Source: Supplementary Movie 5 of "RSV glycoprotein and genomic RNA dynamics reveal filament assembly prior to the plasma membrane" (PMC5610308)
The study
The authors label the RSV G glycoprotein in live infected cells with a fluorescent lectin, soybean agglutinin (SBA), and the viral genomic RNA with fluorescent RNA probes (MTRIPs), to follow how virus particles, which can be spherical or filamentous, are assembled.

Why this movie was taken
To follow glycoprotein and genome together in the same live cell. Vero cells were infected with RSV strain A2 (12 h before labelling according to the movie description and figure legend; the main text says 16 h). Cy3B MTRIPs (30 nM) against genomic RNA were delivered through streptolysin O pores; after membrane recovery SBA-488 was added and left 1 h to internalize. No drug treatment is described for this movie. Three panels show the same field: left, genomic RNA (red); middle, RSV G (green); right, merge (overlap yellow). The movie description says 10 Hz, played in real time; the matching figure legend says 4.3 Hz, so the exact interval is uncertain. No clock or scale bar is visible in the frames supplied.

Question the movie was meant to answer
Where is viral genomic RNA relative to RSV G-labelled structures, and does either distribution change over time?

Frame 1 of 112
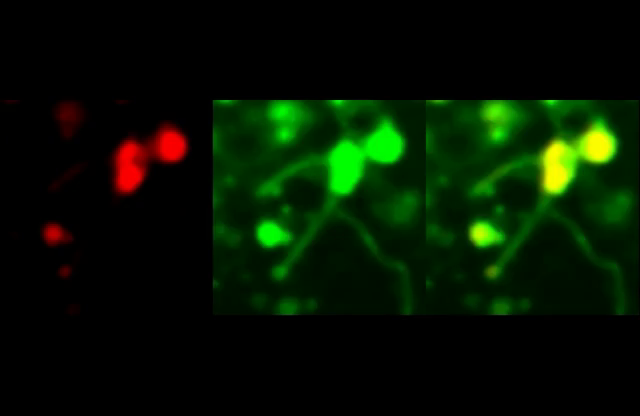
The Vero cell here is making RSV, and at this moment much of its detectable genomic RNA sits in the same places as large G-rich bodies. RSV copies its negative-sense genome in the cytoplasm, where N protein wraps it into ribonucleoprotein. G takes a separate route, gaining dense O-linked sugars in the Golgi on its way to the surface. Assembly must bring the two together, either at the plasma membrane or earlier on internal membranes.

SBA binds terminal GalNAc on G, and perhaps on some host glycoproteins. Because it was added outside and left to internalize, some of its signal probably marks G retrieved from the surface into endosomes. The MTRIPs report the genome.

Thin SBA-positive tubules or filaments run from the central body and bend across the cytoplasm. They carry far less genome signal than the bodies: one shows a faint RNA streak, another an RNA spot at its tip, and the long curved one no evident RNA. Several smaller G structures also lack clear RNA, so G membranes do not always hold genome. The largest bodies are saturated, so overlap there cannot separate RNA inside a membrane compartment from RNA docked on it. The movie can test whether these carriers move, fuse or exchange genome; one frame cannot.

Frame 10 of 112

****

• TO DO: Give the data above again in full and unchanged, skipping the pictures.

• RESPONSE TO THE EXERCISE:
Source: Supplementary Movie 5 of "RSV glycoprotein and genomic RNA dynamics reveal filament assembly prior to the plasma membrane" (PMC5610308)
The study
The authors label the RSV G glycoprotein in live infected cells with a fluorescent lectin, soybean agglutinin (SBA), and the viral genomic RNA with fluorescent RNA probes (MTRIPs), to follow how virus particles, which can be spherical or filamentous, are assembled.

Why this movie was taken
To follow glycoprotein and genome together in the same live cell. Vero cells were infected with RSV strain A2 (12 h before labelling according to the movie description and figure legend; the main text says 16 h). Cy3B MTRIPs (30 nM) against genomic RNA were delivered through streptolysin O pores; after membrane recovery SBA-488 was added and left 1 h to internalize. No drug treatment is described for this movie. Three panels show the same field: left, genomic RNA (red); middle, RSV G (green); right, merge (overlap yellow). The movie description says 10 Hz, played in real time; the matching figure legend says 4.3 Hz, so the exact interval is uncertain. No clock or scale bar is visible in the frames supplied.

Question the movie was meant to answer
Where is viral genomic RNA relative to RSV G-labelled structures, and does either distribution change over time?

Frame 1 of 112
The Vero cell here is making RSV, and at this moment much of its detectable genomic RNA sits in the same places as large G-rich bodies. RSV copies its negative-sense genome in the cytoplasm, where N protein wraps it into ribonucleoprotein. G takes a separate route, gaining dense O-linked sugars in the Golgi on its way to the surface. Assembly must bring the two together, either at the plasma membrane or earlier on internal membranes.

SBA binds terminal GalNAc on G, and perhaps on some host glycoproteins. Because it was added outside and left to internalize, some of its signal probably marks G retrieved from the surface into endosomes. The MTRIPs report the genome.

Thin SBA-positive tubules or filaments run from the central body and bend across the cytoplasm. They carry far less genome signal than the bodies: one shows a faint RNA streak, another an RNA spot at its tip, and the long curved one no evident RNA. Several smaller G structures also lack clear RNA, so G membranes do not always hold genome. The largest bodies are saturated, so overlap there cannot separate RNA inside a membrane compartment from RNA docked on it. The movie can test whether these carriers move, fuse or exchange genome; one frame cannot.

Frame 10 of 112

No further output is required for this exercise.